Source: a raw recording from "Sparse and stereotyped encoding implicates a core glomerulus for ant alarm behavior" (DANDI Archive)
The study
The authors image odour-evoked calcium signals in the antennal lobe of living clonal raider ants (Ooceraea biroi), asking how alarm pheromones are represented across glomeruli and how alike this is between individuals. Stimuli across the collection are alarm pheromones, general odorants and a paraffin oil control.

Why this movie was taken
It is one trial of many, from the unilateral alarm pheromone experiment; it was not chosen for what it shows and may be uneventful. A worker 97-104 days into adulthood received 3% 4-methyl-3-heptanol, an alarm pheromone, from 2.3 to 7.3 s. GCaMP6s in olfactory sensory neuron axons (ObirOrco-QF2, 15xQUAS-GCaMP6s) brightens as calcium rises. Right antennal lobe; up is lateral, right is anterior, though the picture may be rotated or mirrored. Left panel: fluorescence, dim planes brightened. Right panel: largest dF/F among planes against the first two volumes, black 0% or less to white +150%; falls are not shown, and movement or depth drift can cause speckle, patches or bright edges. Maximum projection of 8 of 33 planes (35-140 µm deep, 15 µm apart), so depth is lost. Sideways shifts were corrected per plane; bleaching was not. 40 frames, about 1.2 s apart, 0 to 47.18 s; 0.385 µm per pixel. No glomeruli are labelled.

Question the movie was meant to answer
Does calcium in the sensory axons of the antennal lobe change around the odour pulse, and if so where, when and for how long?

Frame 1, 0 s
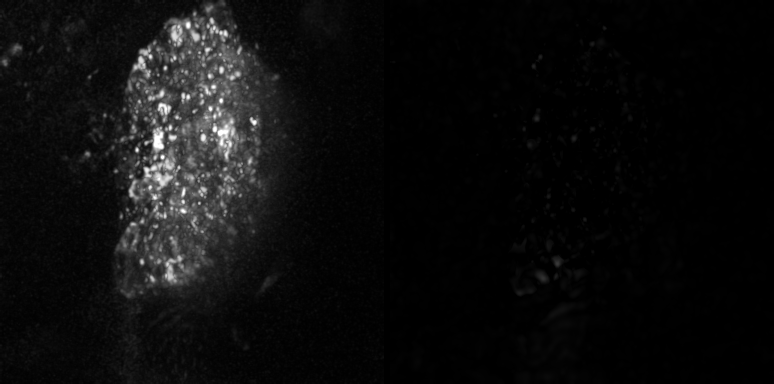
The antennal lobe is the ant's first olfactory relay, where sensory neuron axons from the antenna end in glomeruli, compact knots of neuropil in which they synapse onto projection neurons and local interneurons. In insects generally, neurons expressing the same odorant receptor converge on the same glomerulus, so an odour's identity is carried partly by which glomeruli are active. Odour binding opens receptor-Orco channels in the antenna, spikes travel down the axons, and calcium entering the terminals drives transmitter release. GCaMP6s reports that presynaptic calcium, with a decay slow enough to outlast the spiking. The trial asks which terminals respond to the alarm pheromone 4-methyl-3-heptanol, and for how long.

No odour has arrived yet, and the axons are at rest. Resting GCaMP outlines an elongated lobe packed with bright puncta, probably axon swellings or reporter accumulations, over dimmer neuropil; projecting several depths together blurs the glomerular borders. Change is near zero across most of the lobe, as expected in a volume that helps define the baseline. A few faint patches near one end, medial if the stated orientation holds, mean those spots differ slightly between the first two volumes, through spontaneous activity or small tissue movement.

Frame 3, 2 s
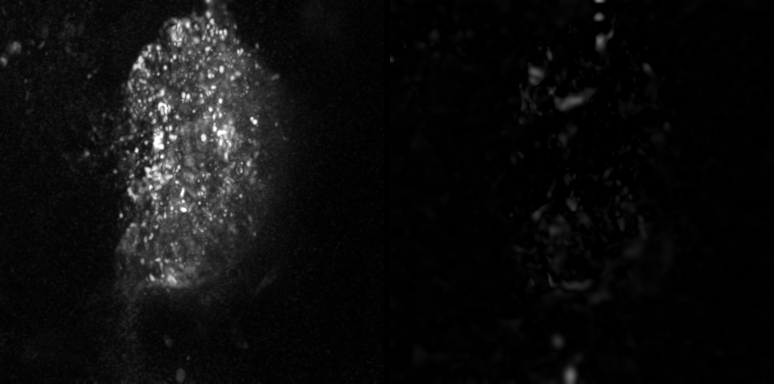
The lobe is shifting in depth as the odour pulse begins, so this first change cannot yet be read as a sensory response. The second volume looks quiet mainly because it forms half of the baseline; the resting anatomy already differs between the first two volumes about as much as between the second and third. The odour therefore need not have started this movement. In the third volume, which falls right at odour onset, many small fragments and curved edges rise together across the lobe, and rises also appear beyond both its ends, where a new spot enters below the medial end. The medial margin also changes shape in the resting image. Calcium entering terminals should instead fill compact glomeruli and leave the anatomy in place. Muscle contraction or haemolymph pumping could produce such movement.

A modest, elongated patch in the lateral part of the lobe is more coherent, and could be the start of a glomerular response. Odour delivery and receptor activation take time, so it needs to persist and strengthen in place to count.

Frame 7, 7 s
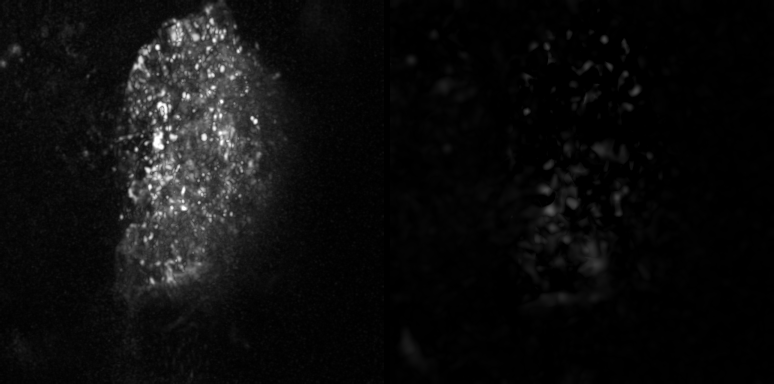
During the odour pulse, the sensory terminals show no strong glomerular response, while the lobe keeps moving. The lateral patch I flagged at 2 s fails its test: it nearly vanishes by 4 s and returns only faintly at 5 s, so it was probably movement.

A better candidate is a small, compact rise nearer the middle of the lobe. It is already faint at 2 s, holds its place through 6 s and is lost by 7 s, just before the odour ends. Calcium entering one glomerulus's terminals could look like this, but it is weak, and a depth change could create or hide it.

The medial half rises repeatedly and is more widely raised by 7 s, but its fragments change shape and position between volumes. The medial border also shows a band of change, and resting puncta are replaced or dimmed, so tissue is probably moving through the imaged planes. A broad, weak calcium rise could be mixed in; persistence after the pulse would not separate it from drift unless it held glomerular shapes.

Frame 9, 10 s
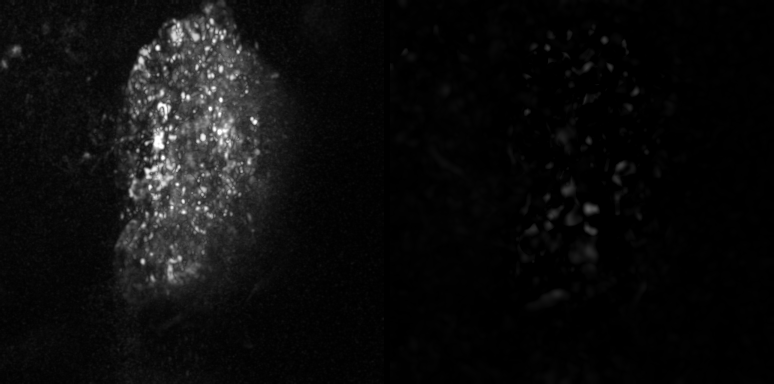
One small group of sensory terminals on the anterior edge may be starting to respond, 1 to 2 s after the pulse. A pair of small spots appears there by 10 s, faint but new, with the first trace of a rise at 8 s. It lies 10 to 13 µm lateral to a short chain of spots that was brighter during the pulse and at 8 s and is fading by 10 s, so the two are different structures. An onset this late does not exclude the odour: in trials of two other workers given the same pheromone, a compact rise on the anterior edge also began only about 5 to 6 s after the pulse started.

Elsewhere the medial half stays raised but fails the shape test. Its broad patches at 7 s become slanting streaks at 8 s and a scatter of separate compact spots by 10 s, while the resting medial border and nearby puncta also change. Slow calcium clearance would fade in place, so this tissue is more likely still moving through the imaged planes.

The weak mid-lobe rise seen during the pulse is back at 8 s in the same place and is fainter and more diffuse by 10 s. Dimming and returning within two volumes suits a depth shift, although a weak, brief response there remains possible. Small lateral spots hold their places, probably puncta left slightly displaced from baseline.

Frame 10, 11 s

******************************

Problem requirements
Scan the data above for the string "movie". Copy every line in which it appears.

Completed task
Why this movie was taken
Question the movie was meant to answer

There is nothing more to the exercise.